1) Is the depth image not used in the experiments in this paper? How about introducing an example of a pair of an RGB image and a depth image, for example in 3.1?

 

2) p.11: Regarding the output heatmap of OpenPose, I understand each heatmap estimates the position of a specific part of the body, but what is the difference between heatmaps 19, 20, and 21 in Figure 8? Do all heatmaps represent hand positions? Please add some explanation.

Also, which heatmap did you use for the CNN model input?

 

3) I thought it was a good idea to prepare images with human demonstration to help to identify how to open the door, but contrary to my expectations, the case without human demonstration has a better discrimination rate for the opening type, as shown in 4.1 and 4.2.

This is mysterious and potentially misleading, so I would like you to elaborate on possible causes.
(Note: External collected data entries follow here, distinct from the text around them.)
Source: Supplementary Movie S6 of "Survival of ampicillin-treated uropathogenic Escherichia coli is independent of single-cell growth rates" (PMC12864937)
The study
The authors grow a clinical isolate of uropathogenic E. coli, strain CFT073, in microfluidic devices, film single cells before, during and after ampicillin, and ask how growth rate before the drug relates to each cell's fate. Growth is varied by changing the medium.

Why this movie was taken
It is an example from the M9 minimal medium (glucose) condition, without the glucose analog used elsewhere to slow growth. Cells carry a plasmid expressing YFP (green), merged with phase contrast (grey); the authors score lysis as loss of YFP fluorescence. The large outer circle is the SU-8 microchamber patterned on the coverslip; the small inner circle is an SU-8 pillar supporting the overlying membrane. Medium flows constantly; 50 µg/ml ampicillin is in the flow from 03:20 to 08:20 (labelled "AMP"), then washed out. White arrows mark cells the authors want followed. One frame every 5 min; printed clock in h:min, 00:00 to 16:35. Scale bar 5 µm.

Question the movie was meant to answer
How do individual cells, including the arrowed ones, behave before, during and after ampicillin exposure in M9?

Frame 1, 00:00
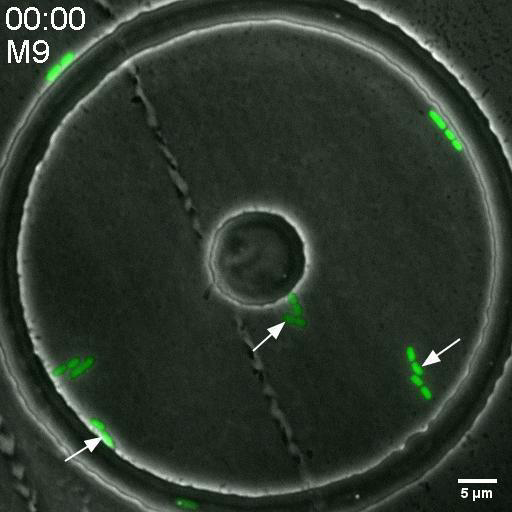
Each cell here is a uropathogenic E. coli rod. Its shape and its resistance to turgor depend on the peptidoglycan wall, a mesh that hydrolases must open and penicillin-binding proteins must extend as the cell elongates and builds septa. Ampicillin acylates those penicillin-binding proteins, so in other work the damage it does scales with how actively a cell is building wall. Fast growers tend to lyse quickly, while slow or dormant cells may outlast the drug. Glucose minimal medium makes cells synthesise their own amino acids and nucleotides, so growth should be moderate. Cytoplasmic YFP reports envelope integrity, because a ruptured cell spills it.

No drug is present yet, and all the fluorescent cells look intact. They are short rods, roughly 2–3 µm long, with no filaments, bulges or ghosts. They sit in small groups of about two to four, many end to end. Three groups are arrowed: a chain of four near the right-hand edge, a dim group by the pillar, and a bright pair against the lower-left wall. The arrangement suggests sisters from recent divisions, although one frame cannot show growth. YFP differs more between groups than within them, with the pillar group and one left-hand group dimmer, probably reflecting inherited differences in plasmid copy number or expression. The next hours before ampicillin should reveal each lineage's growth rate, the baseline against which its fate will be compared.

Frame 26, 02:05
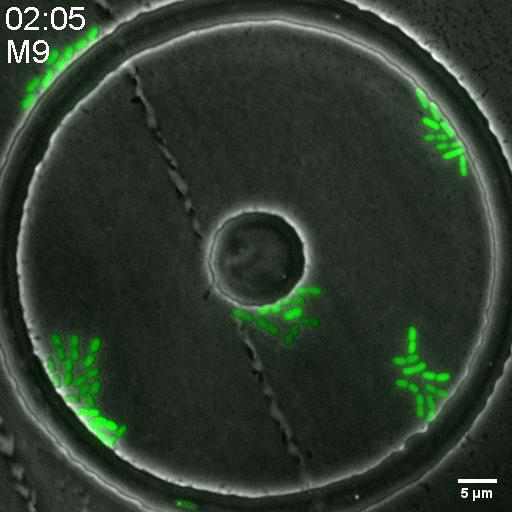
All the cell groups inside the chamber are growing and dividing. The formerly arrowed chain of four near the edge now numbers about 14, and the dim group at the opposite wall has gone from four to about 16. That is nearly two generations in 125 minutes, or roughly 60–70 minutes per doubling, confirming moderate growth in M9. The arrowed pillar group and the arrowed bright pair at the lower-left wall have multiplied too, so every marked lineage was growing before the drug. Rods elongate, pinch and separate while staying short, so wall extension and septation are probably in balance, and most cells should be using the penicillin-binding proteins ampicillin will target. As daughters lengthen they push and pivot off each other, breaking the chains into fans, and the bright wall lineage now touches its dim neighbour.

YFP still largely marks lineage, but the pillar group now mixes bright and dim cells, suggesting uneven plasmid inheritance or expression. The exception is a lone cell outside the chamber, which neither elongates nor divides and has a bright spot near one end. It may be dormant, damaged or physically trapped, and retained YFP alone does not prove viability.

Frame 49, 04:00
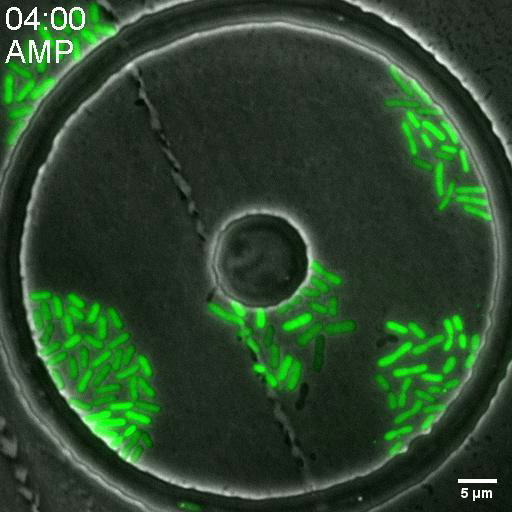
Ampicillin is now uncoupling growth from division, and the first cells appear to be failing. Until the drug arrived at 03:20, every chamber lineage kept multiplying as short rods. In the following 40 minutes the cells kept elongating, many reaching about 4–5 µm, with few obvious new divisions. Septal synthesis is probably blocked (PBP3 is a known ampicillin target) while side-wall growth continues, so each cell carries on growing with a wall it can no longer properly repair.

Non-fluorescent, dark bodies have appeared at the free edges of the pillar and lower-right colonies, probably ghosts of cells whose walls gave way to turgor and spilled YFP. A long, dim rod in the pillar group was already dim at 03:40, so low expression or slow leakage could explain it. Most cells remain bright, so lysis is only beginning and is asynchronous. The lone cell outside the chamber is unchanged, as expected of a non-growing cell that makes little new wall.

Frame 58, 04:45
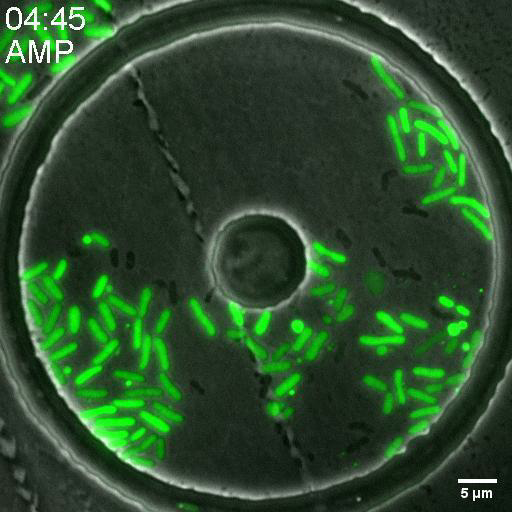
Ampicillin has moved from blocking division to killing by wall failure, and every colony in the chamber is now losing cells. Survivors keep elongating, some to about 5–6 µm, so growth continues while wall repair falls behind. In the large left-hand colony, rods that still held YFP at 04:15 were dark by 04:20, so a breach can empty a cell within one 5-minute interval. Many ghosts stay rod-shaped, suggesting that a local tear releases the cytoplasm while most of the sacculus persists. This supports the earlier reading of the dark bodies as lysed cells.

From about 04:25, and more widely by 04:40–04:45, other cells carry round, YFP-filled blebs, probably membrane pushed by turgor through gaps in the wall. The bright spheres by the pillar and in the lower-right group may be more advanced forms. Some dim rods there suggest slower leakage.

Neighbours fail at different times, roughly an hour or more into the drug, which is about one generation. The colonies loosen as ghosts drift away. The isolated cell outside keeps its shape but has lost about a fifth of its YFP signal since the start, probably through bleaching or slow loss without new synthesis.

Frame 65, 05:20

Also, please explain the usefulness of images with hand demonstration. For example, for the “handle”, the case with human demonstration has a much lower success rate (Table 5). It may be that the door handle is not recognized well because the hand hides the handle. Also, as a future work, it would be interesting to compare the results with the same datasets used in the human prediction survey.

Author Response

Please see the attachment. 

Author Response File: Author Response.pdf

Reviewer 2 Report

The authors present an approach for identifying the different opening tecniques of doors, cabinets, and drawers through computer vision. In particular, they address the relevant issue of identifying what they call 'hidden handles' and push mechanisms that are very common in modern drawers and cabinets.

The reviewer appreciates the motivation and the state of the art reported by the authors, underlying the lack of relevant works to address the issue mentioned above. It is also apparent the effort of the authors in the dataset creation and labeling. In general, the paper is well written and clear, except some sentences.

However, in my opinion the main limit of the current version of the paper lies in the presented results.


Now I will go through the paper to provide my detailed comments:

- Although I appreciate the authors' idea of involving people for comparing the detectors results  with human-level identification capabilities, I believe that it cannot be stated among the contributions as it is too specific for the problem under investigation

- Lines 282-283 are not very clear. They seem to be too trivial and report a technical detail on the folders naming. Moreover it is unclear where the object directory is 'explained below'.

- In line 284 the authors refer to 'one relevant door per image'. What do they mean by relevant? Probably the authors should better clarify that their method is unable to perform multiple detection within a single frame and to state it as one of the limits of their work. Moreover, such an issue is rather relevant as, looking at Fig. 2, there may be several similar doors in a single frame. If the detector keeps jumping from one door to another, it may be extremely difficult to deploy it in a real world application including, e.g., a manipulator. A discussion by the authors on this point could be helpful.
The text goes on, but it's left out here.